First released in September 2017, the Apple Watch Series 3 brought fitness improvements and a faster processor. Nearly four years later, in 2021, Apple is still selling the Series 3 as an entry-level Apple Watch starting at $ 199, a savings of $ 80 compared to the more recent Apple Watch SE. However, as I recently learned, “still selling” and “reasonably supporting” are two very different things, and updating an Apple Watch Series 3 in 2021 is a nightmare of raging technological hoops to jump through.
Normally updating an Apple Watch is a tediously long but simple process – you charge your watch up to 50 percent, plug it in, and wait for the slow process of transferring and installing the update to your smartwatch.
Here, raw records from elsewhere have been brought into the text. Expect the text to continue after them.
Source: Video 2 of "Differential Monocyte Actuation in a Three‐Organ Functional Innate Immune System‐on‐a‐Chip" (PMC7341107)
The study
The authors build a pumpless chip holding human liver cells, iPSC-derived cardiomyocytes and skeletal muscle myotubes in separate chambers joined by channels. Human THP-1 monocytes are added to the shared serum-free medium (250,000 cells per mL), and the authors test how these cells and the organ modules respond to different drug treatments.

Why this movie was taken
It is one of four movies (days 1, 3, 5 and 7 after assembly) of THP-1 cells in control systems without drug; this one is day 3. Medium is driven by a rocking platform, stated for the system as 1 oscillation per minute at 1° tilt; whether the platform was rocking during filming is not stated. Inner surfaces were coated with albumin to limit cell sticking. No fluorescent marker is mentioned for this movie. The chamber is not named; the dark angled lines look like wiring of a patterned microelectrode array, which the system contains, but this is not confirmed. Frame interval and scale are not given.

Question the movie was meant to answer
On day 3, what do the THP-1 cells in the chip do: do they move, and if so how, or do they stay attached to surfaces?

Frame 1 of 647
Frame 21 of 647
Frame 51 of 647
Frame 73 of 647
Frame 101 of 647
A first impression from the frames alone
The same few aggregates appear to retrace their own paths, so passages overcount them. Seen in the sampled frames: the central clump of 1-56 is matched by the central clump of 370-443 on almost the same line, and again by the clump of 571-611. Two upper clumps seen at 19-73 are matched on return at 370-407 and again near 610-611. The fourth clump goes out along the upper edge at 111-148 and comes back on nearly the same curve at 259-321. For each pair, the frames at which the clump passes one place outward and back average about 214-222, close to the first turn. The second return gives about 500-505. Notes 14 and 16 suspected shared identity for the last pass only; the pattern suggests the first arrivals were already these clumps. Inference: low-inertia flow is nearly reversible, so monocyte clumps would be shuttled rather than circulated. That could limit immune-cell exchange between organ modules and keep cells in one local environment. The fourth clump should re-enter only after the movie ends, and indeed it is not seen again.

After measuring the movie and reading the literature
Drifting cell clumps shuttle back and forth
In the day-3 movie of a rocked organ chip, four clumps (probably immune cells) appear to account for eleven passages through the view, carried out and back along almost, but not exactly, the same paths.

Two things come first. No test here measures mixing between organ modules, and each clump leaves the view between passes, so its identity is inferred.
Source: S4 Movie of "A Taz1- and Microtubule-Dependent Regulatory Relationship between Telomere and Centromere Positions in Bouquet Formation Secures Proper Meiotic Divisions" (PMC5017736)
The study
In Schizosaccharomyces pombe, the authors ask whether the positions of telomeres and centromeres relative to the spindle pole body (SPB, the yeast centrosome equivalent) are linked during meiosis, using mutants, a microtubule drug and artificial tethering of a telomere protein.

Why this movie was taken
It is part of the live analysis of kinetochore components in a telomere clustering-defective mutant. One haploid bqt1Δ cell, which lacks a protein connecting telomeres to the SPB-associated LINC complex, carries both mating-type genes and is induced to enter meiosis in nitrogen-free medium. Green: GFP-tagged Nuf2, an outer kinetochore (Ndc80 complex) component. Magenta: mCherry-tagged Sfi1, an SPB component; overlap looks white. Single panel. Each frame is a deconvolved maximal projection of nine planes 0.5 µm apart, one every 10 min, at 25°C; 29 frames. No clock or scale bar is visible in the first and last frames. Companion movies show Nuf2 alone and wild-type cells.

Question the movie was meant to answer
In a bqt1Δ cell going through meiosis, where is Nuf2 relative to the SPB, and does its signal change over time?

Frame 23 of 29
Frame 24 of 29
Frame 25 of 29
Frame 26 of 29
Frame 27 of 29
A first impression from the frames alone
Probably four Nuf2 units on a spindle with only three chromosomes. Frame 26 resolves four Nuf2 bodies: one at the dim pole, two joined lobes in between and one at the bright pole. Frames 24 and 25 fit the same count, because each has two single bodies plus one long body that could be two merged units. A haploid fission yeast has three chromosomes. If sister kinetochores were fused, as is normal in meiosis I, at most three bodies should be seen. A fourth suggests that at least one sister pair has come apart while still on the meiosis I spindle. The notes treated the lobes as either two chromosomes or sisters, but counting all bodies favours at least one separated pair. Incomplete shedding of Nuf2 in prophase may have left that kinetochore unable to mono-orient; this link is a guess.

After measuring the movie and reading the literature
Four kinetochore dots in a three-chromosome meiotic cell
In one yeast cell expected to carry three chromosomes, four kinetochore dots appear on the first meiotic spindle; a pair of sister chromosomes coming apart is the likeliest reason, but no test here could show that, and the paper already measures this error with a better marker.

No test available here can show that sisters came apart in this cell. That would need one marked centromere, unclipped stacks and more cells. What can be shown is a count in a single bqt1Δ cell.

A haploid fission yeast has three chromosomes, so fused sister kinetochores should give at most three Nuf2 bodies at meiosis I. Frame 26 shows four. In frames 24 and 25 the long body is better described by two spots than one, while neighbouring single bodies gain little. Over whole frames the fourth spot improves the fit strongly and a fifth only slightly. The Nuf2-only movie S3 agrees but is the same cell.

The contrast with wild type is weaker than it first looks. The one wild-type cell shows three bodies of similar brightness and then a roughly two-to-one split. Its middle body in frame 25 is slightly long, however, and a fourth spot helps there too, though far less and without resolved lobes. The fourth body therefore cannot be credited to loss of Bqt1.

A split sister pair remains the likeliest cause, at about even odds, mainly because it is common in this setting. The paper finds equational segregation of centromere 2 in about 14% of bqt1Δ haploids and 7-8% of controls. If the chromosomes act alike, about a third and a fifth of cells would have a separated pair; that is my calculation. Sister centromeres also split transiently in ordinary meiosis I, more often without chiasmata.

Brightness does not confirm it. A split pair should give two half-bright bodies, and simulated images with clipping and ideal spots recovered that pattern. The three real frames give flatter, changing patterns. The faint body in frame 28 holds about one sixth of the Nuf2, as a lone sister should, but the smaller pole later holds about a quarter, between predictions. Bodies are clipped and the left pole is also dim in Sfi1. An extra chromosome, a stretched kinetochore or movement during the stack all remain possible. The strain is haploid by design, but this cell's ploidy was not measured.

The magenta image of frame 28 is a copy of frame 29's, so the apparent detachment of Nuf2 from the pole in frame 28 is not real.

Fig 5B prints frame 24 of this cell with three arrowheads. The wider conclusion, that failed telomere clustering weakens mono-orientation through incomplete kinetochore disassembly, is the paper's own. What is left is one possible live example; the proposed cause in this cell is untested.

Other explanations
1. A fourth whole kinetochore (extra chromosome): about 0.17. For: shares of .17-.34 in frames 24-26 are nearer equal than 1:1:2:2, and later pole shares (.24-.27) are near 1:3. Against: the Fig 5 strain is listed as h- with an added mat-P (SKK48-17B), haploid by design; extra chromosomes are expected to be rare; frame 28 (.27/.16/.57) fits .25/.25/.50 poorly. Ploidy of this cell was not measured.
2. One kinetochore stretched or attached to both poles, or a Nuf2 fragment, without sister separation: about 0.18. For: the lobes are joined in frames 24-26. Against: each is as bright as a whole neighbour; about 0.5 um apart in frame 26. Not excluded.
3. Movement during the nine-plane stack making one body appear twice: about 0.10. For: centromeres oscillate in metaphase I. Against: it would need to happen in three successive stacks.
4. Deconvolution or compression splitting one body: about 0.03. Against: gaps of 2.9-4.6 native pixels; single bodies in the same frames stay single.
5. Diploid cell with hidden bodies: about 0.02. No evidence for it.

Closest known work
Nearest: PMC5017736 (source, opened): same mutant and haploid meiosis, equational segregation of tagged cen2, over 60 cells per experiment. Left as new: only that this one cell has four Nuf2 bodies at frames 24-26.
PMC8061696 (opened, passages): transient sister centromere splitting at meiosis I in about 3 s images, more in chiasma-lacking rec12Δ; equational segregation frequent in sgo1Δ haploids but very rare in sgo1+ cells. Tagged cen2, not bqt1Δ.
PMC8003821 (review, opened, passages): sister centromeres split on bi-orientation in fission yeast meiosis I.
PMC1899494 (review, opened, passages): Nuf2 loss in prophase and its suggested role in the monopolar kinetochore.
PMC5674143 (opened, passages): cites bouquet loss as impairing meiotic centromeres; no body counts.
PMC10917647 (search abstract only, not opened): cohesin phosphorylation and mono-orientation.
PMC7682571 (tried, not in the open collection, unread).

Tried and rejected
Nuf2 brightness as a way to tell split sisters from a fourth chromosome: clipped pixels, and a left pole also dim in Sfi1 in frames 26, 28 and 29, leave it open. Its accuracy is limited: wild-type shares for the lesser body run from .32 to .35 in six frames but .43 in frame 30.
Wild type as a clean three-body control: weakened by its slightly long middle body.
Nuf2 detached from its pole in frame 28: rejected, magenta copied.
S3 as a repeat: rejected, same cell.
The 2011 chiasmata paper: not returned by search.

But the non-cellular Apple Watch Series 3 has a tiny 8GB of internal storage, quite a bit of which is taken up by the operating system and other critical software. So installing a major update – like the recently released watchOS 7.4 – is something like this:
- Unpair and swipe your Apple Watch to factory settings
- Reset Apple Watch and restore from backup
- Realize that you shouldn’t have restored from your backup yet
- Watch one or two episodes of Brooklyn Nine-Nine while you wait for the backup to finish restoring
- Start over from step one, but as a brand new Apple Watch, without restoring from an existing backup
- Update a brand new Apple Watch, which now has enough free memory to update
- Think how much you actually want to use this face unlock feature, everyone keeps hypnotizing in the first place
- Unplug the Apple Watch a third time and wipe it clean
- Restore from your backup and use normally in the end
And the problem seems to apply whether you have a bunch of apps installed or not. Apple’s support website doesn’t even recommend it that Series 3 owners go to the trouble of freeing up space – it just makes the case for going straight to the aforementioned reset cycle.
It is clear that the current process is unsustainable.
I am an editor at a technology news site and am willing to put in the comical amount of time and energy to get this done, frustrating as it may be. But if you’re a more casual user – the same one who probably has an older, outdated watch in the first place – why on earth would you bother with the worst update mechanism since GE’s smart bulb reset instructions? And being able to update your hardware’s software is important: the just-released watchOS 7.4.1 fixes a critical security flaw, for example. But because it’s so difficult to install, chances are many Series 3 owners won’t bother.
I know Apple loves to claim support for as many older generations of hardware with every new update. It’s one of the biggest draws of Apple products, compared to the mediocre pace of updates on competing Android phones (like the just-outdated Galaxy S8).
But the wretched update process for the Series 3 is a strong argument that Apple is a bit too generous with what it considers “current” hardware. Keeping the Series 3 as long as possible has always been a cash grab, a way for Apple to clean up old inventory and take advantage of mature manufacturing processes that have long ceased to work to appeal to users who really can’t afford the extra $ 80 for the significantly better Apple Watch SE. It’s a similar trend to the inexplicable, still-for-sale Apple TV HD, which is nearly six years old and costs just $ 30 less than the all-new 4K model. (As with the Series 3, don’t buy a new Apple TV HD in 2021, either.)
But hopefully, with the announcement of watchOS 8 almost certainly just around the corner at WWDC in June, the company will consider the basic functionality of its hardware when considering what it will and won’t support. Because if Apple wants to push for the sale of a product that old in the future, it will have to be much more aware of how it actually deals with the software support.